Induced Manipulation of Atomically Dispersed Cobalt through S Vacancy for Photocatalytic Water Splitting: Asymmetric Coordination and Dynamic Evolution

Abstract

AbstractIt is still a challenge to construct single‐atom level reduction and oxidation sites in single‐component photocatalyst by manipulating coordination configuration for photocatalytic water splitting. Herein, the atomically dispersed asymmetric configuration of six‐coordinated Co‐S2O4 (two exposed S atoms, two OH groups, and two Co─O─Zn bonds) suspending on ZnIn2S4 nanosheets verified by combining experimental analysis with theoretical calculation, is applied into photocatalytic water splitting. The Co‐S2O4 site immobilized by Vs acts as oxidation sites to guide electrons transferring to neighboring independent S atom, achieving efficient separation of reduction and oxidation sites.

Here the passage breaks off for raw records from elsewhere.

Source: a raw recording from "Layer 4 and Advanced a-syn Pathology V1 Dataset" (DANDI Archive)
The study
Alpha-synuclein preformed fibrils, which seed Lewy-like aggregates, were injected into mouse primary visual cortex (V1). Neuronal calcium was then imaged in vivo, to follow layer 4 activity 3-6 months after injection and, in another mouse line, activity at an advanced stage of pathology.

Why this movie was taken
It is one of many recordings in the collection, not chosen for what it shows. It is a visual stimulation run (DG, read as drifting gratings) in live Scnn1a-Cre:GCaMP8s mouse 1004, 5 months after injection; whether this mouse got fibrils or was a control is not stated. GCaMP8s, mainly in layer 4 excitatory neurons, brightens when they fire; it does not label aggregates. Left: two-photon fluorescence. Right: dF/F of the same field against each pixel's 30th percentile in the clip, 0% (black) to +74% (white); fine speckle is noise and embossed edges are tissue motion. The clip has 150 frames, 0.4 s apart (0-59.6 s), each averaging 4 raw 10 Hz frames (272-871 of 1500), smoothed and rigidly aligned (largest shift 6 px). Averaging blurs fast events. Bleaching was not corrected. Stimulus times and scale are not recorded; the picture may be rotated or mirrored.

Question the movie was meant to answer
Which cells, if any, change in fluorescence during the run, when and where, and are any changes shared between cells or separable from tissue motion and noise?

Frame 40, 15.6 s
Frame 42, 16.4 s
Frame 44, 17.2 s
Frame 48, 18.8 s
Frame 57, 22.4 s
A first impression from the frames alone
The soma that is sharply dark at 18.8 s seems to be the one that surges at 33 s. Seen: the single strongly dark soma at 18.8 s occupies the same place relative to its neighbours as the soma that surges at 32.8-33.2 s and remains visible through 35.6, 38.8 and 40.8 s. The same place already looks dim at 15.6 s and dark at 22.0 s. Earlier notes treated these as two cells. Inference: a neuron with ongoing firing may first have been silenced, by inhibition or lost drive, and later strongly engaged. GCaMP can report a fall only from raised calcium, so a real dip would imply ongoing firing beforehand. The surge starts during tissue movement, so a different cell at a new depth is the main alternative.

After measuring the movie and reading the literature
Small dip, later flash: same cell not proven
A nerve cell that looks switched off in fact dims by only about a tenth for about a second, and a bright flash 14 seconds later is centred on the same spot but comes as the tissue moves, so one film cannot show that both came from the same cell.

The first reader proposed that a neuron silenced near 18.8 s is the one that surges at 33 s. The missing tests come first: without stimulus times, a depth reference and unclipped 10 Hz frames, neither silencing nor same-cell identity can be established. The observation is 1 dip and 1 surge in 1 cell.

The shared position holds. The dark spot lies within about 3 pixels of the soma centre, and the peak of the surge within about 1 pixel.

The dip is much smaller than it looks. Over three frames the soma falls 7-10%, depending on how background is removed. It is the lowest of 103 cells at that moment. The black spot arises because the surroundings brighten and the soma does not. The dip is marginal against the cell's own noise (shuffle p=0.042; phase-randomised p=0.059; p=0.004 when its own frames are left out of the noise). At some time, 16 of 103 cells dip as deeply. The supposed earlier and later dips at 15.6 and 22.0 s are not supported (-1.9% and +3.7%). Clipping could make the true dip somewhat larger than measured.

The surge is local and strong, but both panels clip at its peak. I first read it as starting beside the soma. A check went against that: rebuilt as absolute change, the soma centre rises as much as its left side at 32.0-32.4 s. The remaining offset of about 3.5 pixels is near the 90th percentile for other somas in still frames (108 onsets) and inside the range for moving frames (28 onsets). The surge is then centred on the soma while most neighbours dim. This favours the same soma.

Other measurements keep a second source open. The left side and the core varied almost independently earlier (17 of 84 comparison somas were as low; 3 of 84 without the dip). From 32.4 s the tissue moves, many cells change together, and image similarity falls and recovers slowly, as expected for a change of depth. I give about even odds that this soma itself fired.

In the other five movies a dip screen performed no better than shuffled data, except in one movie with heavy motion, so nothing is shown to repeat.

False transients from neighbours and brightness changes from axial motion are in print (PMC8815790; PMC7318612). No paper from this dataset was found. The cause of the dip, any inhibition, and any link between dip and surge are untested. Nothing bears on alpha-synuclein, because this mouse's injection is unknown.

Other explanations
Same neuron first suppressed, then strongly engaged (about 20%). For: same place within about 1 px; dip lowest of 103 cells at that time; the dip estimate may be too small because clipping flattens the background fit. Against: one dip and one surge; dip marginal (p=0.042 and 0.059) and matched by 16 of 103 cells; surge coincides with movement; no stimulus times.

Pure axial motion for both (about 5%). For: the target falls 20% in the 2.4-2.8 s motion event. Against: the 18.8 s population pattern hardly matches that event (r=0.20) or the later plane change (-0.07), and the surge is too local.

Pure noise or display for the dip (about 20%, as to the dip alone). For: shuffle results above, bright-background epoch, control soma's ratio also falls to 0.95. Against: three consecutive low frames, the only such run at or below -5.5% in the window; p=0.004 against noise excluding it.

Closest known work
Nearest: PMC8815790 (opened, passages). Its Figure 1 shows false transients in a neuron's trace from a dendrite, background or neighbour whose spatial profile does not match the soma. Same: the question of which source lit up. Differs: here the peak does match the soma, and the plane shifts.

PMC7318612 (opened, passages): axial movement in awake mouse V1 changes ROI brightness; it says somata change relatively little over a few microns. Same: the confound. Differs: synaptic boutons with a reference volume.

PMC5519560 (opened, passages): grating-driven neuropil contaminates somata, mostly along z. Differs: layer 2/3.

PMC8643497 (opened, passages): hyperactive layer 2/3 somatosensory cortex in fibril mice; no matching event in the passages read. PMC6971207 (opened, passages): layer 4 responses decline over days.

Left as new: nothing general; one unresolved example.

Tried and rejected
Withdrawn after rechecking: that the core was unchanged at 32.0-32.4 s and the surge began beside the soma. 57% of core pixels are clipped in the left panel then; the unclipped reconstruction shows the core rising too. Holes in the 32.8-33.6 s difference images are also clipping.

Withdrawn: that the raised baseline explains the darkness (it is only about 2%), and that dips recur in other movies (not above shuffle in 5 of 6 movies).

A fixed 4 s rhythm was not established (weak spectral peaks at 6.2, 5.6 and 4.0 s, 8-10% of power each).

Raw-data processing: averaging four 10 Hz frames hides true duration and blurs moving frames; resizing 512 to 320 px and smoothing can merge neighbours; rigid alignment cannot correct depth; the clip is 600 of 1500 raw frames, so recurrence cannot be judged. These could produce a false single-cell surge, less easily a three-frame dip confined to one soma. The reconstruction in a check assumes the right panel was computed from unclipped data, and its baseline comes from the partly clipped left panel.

It is worth mentioning that stabilized Co‐S2O4 configuration show dynamic structure evolution to highly active Co‐S1O4 configuration (one exposed S atom, one OH group, and three Co─O─Zn bonds) in reaction, which lowers energy barrier of transition state for H2O activization. Ultimately, the optimized photocatalyst exhibits excellent photocatalytic activity for water splitting (H2: 80.13 µmol g−1 h−1, O2: 37.81 µmol g−1 h−1) and outstanding stability than that of multicomponent photocatalysts due to dynamic and reversible evolution between stable Co‐S2O4 configuration and active Co‐S1O4 configuration. This work demonstrates new cognitions on immobilized strategy through vacancy inducing, manipulating coordination configuration, and dynamic evolution mechanism of single‐atom level catalytic site in photocatalytic water splitting.